Wouldn't it be easier (since they probably have very skilled programmers working for them) and way, way more effective to just set up a team and create a quality open source project with one or two extremely stealthy backdoors?

Or just pay or threaten a struggling company or dev to insert them?

underscoring · on Feb 29, 2024

its all about ease.

easier to clone and infect existing ones. what you are describing might be effective but would be orders of magnitude more time consuming.

cloning and infecting provides 100x more opportunities because these are already popular repos

as to paying or coercing someone, again it costs time and money. far easier to just abuse this loophole

gitaarik · on March 2, 2024

How would you secretly hide something like that in FOSS? And why would that be easier? It's seems to me that it's easier to inject into an existing company than to do all the work yourself. This is what they do with most things as I understand.

Lt_Riza_Hawkeye · on March 2, 2024

The heartbleed vulnerability was hidden in plain sight for the better part of a decade, no?

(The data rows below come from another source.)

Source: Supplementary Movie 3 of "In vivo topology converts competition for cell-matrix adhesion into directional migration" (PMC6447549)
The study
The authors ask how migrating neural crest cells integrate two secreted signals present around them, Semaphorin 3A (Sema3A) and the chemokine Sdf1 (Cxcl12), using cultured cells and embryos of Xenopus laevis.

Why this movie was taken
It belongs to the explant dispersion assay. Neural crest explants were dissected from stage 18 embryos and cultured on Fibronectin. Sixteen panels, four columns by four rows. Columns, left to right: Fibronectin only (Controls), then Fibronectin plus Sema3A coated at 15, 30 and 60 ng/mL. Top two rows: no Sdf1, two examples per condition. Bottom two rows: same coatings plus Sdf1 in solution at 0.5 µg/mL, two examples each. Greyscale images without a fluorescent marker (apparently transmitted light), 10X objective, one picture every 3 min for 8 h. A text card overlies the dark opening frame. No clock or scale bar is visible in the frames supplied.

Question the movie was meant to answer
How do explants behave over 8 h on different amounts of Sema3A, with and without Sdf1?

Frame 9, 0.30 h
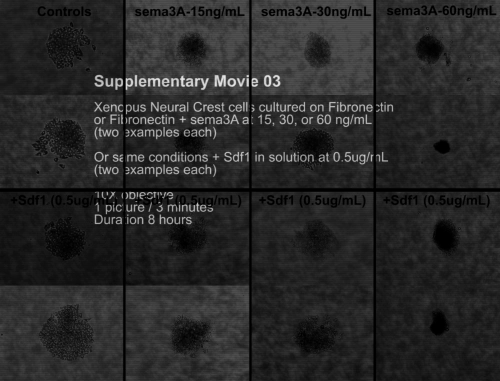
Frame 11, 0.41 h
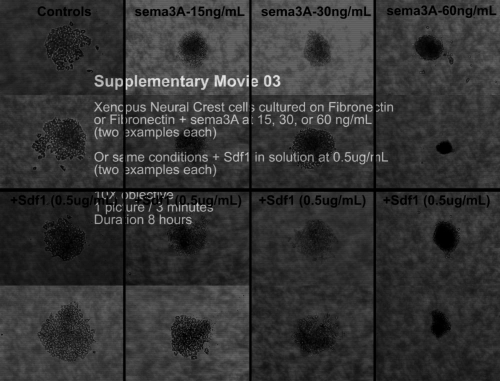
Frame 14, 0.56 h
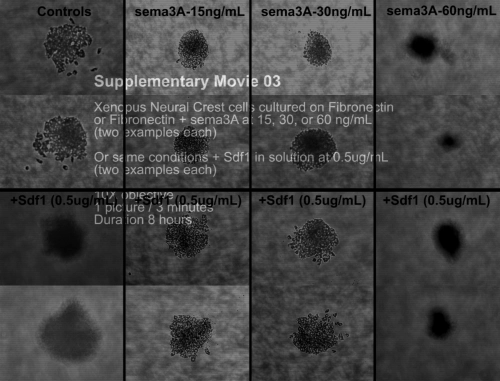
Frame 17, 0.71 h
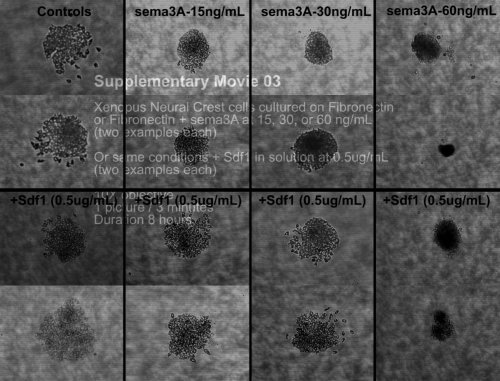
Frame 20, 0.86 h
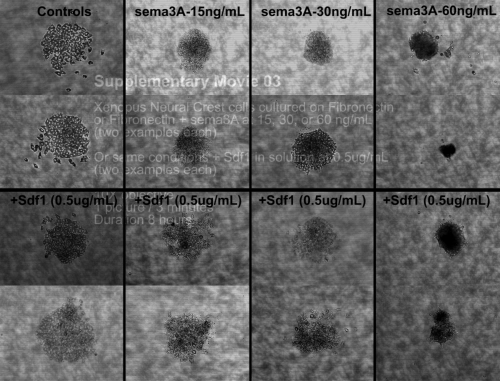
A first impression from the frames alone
Neural crest given low Sema3A plus Sdf1 breaks up earlier than neural crest given Sdf1 alone. Seen: the first 15 ng/mL + Sdf1 explant is already patchy, with gaps between cell groups, at 1.0-1.4 h and is widely broken up by about 2 h. Both Sdf1 controls without Sema3A are still broad, coherent sheets at 1.8-2.0 h and split clearly only from about 2.5-3.9 h. A simple inhibitor-plus-rescue model predicts that the Sema3A-free control disperses at least as fast. Inference: the two signals may set an optimum. Sdf1 alone may make cells so adhesive and spread that contacts persist, and a little Sema3A may trim that adhesion and let cells part. Limits: only one of the two 15 ng/mL + Sdf1 explants does this clearly (the second stays squarish for longer), blur affects that panel, and the explant may have been looser from the start.

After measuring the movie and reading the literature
Early break-up is partly a background illusion
One of two frog neural crest explants given a little Sema3A plus Sdf1 seems to break up before both explants given Sdf1 alone, but by 2 h most of its patchiness follows fixed blotches in the picture background, leaving a real loosened edge in a single explant.

What could not be tested comes first: the movie gives no focus-matched timing of break-up and no measure of cell contacts, and the claim rests on 1 of 2 explants compared with two Sdf1 controls.

The claim is that neural crest on 15 ng/mL Sema3A with Sdf1 parts earlier than with Sdf1 alone, because two opposed signals set an adhesion optimum. In the named explant, sharp frames show a real notch and loosened cells at the upper right margin from about 0.65 h. Its partner in the same condition stays compact.

The gaps seen inside it are less secure. This panel has the blotchiest background of the four compared, and it is fixed in time (r = 0.98 outside the explant). At 2 h the background accounts for 68-72% of the coarse pattern inside the explant, and after removing it the patchiness lies within or near the range of the two Sdf1 controls. Both Sdf1 explants, placed on this background, became patchier. At 1.1-1.4 h the result is less kind to this reading: background accounts for only 30-47%, and near the centre the residual patchiness exceeds both controls. In reciprocal transplants the named explant became smoother on one background but not clearly on the other two at that time. Thickness, gaps and focus remain mixed there. Focus ran in opposite directions: the controls are soft until about 1.7 h, while the named panel blurs after about 0.8 h.

Variation within a condition is large: one Fibronectin explant frays from frame 17 and the other keeps a compact core to frame 58. My automatic gap measures failed, so I do not claim equal break-up times.

The paper's larger sample does not favour the claim: median area is slightly lower with 15 ng/mL + Sdf1 than with Sdf1 alone, with broad overlap. That area is an outline including free space, so it does not exclude internal parting. Sdf1 alone gave no excess adhesion in the wash-off assay. The one hint in favour is slower single cells with Sdf1 alone than with both. It is already published and concerns speed. An adhesion optimum involving Sema3A is known in breast cancer cells.

My conclusion is narrow. In this one explant the appearance at 2 h is mostly background, the picture at 1.1-1.4 h is undecided in part, and a loose margin is real. Image effects plus ordinary variation are about 80% likely; the mechanism is untested. Labelled nuclei, even background and many size-matched explants would settle it.

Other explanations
1. Optimum: a little Sema3A trims excess adhesion so cells part sooner (about 5%). For: Fig. 5e median speed, read from the graph, about 2.25 µm/min with Sdf1 alone and about 2.95 with both. Against: 1 of 2 explants; Fig. 3c medians; the wash-off adhesion assay shows no excess adhesion with Sdf1 alone, and similar adhesion with both (Supplementary Fig. 5c); Mn2+, which activates integrins, did not lower the share of dispersing explants on Fibronectin (Fig. 7k). Mechanism untested in this movie.
2. Sdf1 alone holds sheets together longer than Fibronectin alone, Sema3A aside (about 5%). For: Fibronectin no.1 breaks before Sdf1 no.1. Against: Fibronectin no.2 keeps its core to 58 and Sdf1 no.2 breaks by 58; 2 explants each.
3. Real early loosening in this one explant from damage or a thin edge, with background minor (about 10%). For: notch in the first sharp frames; residual patchiness at 1.1-1.4 h. Against: the background share at 2 h. Neither dose nor mechanism follows from it.

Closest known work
PMC6447549 (source, opened): same assay; plots area, speed and adhesion; does not time break-up. Nearest.
PMC2913244 (opened, passages): Xenopus neural crest starts cohesive then dissociates; N-cadherin knockdown disperses faster; no Sema3A combination in the passages read.
PMC8714065 (opened, passages): 60 ng/mL Sema3A coating blocks dispersion, rescued by Piezo1 loss; no low dose with Sdf1 in the passages read.
PMC5274681 (opened, passages): in breast cancer cells Sema3A lowers speed on high and raises it on low Fibronectin, with an optimum-adhesion argument; different cells, no Sdf1 or sheet break-up in the passages read.
Left as new: only a loosened margin in one explant, which is not enough for a finding.

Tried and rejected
Three texture-threshold segmentations were rejected: changed by focus and overlays, and they failed to flag break-up visible by eye in Sdf1 no.2 at frames 58-79. Digital blur of the controls was uninformative because it used those measures. Background estimates contain late cells and leave bright ghosts, so three estimates and two radii were compared. The patchiness index mixes gaps, thickness and focus, and does not rise when Sdf1 no.2 breaks up at frame 58 much beyond frame 25, so it cannot time break-up. Frame 18 in a check is affected by overlay text and fade-in and is not used. No near-zero frame differences, so no repeated frames were found.

gitaarik · on March 2, 2024

Yes, but that was a memory leak, giving access to unauthorized random memory. That is not an intentionally created exploit / backdoor which gives the owner easy access to the victim's system.

bee_rider · on Feb 29, 2024

That seems pretty risky and easy to catch. The point of these LLMs is to produce code, we know they aren’t very reliable about it, so you have to check the code. So, it is more likely to get inspected than a random GitHub project, right?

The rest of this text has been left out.